"Até mesmo o silêncio é um texto."

sexta-feira, 19 de fevereiro de 2021

Anger.

And there is hatred. It is still unclear towards who or what. It is as though you were a little toddler who is missing the toy you had seconds ago. You hate something you can't even exactly point at. You hate her. You hate her actions. You hate the situation. You hate yourself. 

You push away the feeling of rejection and hopelessness and cover it up with a nice level of anger.

It is easy to look down on everything that made you feel so irrelevant, that made you feel worthless. It is easy to have it under your feet to step on, to despise, to show disgust. Your thoughts are enrage with rethorical questions:

How could she let herself out with the first bloke she crossed paths with?

How could she let herself go out amisdt a pandemic?

How could she say she had used you so easily, so coldhearted?

How could she talk about future boyfriends coming in her (your both) apartment?

How could she be influenced and manipulated by workplace gossip and start to despise you for being different like everyone else?

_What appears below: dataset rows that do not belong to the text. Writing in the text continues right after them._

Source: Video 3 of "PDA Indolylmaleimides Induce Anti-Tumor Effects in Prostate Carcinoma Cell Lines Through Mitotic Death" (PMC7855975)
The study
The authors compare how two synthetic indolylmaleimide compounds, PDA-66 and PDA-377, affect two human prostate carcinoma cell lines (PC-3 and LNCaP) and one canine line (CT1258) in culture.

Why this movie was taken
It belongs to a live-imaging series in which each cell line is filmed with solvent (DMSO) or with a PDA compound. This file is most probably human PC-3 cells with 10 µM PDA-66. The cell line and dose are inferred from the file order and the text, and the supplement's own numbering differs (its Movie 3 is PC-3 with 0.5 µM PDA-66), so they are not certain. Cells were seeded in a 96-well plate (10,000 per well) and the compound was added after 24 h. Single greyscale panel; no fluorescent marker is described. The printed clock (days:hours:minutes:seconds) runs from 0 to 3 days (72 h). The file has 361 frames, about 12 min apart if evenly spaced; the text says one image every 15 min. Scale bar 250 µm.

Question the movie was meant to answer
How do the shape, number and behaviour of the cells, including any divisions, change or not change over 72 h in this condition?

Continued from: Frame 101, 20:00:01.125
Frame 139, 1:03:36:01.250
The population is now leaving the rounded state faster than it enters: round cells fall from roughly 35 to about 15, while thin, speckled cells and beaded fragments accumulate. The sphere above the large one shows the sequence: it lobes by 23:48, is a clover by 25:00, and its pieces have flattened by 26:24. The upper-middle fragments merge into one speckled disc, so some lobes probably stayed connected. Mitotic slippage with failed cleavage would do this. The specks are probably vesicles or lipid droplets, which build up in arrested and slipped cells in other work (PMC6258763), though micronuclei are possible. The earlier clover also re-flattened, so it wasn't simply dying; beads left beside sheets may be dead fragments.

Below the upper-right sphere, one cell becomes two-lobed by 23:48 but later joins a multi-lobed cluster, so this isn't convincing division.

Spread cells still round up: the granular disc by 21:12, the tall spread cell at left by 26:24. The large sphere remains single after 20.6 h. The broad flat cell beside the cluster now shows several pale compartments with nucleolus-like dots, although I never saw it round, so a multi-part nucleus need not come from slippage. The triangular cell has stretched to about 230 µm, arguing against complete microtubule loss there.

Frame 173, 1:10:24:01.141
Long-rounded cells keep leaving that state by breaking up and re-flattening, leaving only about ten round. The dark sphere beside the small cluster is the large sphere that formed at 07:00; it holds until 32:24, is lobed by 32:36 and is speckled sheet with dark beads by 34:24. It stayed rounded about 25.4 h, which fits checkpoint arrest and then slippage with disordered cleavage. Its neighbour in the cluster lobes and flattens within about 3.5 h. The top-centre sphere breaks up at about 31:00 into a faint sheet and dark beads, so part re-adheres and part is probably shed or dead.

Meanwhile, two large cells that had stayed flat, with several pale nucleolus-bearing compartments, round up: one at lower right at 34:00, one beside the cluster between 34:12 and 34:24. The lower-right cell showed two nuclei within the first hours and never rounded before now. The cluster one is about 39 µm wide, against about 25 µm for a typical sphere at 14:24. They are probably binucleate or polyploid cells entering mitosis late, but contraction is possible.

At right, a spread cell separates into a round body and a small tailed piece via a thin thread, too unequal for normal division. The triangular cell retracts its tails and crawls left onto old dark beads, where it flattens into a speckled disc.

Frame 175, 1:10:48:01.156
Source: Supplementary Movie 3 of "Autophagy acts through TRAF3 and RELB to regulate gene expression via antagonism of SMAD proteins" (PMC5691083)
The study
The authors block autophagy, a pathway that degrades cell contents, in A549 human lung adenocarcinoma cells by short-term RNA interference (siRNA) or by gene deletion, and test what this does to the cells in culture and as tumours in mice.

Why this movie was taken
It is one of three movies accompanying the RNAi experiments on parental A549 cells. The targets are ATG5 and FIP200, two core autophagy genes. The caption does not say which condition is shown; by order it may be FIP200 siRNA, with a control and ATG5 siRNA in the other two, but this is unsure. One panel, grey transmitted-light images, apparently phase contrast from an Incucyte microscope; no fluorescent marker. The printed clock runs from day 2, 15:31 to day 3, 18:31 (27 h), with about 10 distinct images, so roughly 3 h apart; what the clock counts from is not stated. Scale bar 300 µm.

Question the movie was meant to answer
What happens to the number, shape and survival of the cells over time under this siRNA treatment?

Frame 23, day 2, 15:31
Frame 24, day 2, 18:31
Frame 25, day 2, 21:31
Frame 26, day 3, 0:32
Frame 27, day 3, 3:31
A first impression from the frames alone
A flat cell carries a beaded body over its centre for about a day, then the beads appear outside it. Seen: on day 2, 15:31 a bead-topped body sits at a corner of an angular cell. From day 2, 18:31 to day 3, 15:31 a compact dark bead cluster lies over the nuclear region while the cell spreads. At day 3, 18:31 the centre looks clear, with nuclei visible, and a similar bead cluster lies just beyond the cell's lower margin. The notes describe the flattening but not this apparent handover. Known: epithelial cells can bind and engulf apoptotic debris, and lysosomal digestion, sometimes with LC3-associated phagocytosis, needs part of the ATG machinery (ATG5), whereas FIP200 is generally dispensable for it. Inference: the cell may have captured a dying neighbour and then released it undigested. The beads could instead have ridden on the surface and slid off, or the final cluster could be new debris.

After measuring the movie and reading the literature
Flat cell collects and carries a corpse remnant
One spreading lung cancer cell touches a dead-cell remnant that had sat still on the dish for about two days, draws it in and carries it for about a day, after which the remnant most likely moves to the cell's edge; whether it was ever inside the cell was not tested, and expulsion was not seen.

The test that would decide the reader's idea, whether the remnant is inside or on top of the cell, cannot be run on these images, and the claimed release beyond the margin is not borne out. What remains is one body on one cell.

How could she leave you when you needed her the most?

Well, it figures.

And yet, back there, in the crude mind there is a little sarcastic lad looking at you like "you know this is completely irrelevant". He enjoys torturing you: "you know if she calls, you'll be right there". This sad little man is right, but that only makes you hate him, too. He makes you feel the same piece of shite like everything else that is going on and you push him out to stop the nuisance.

You keep hating her and her going outs and her flerting and her texting random internet loosers. You hate it so much you begin to cry. Anger grows tall and, surprisingly-but-not-that-much, it crumbles into bitterness, into bits of resentment and fear of the truth.

Now you cry like the baby who hasn't been fed his emotional milk.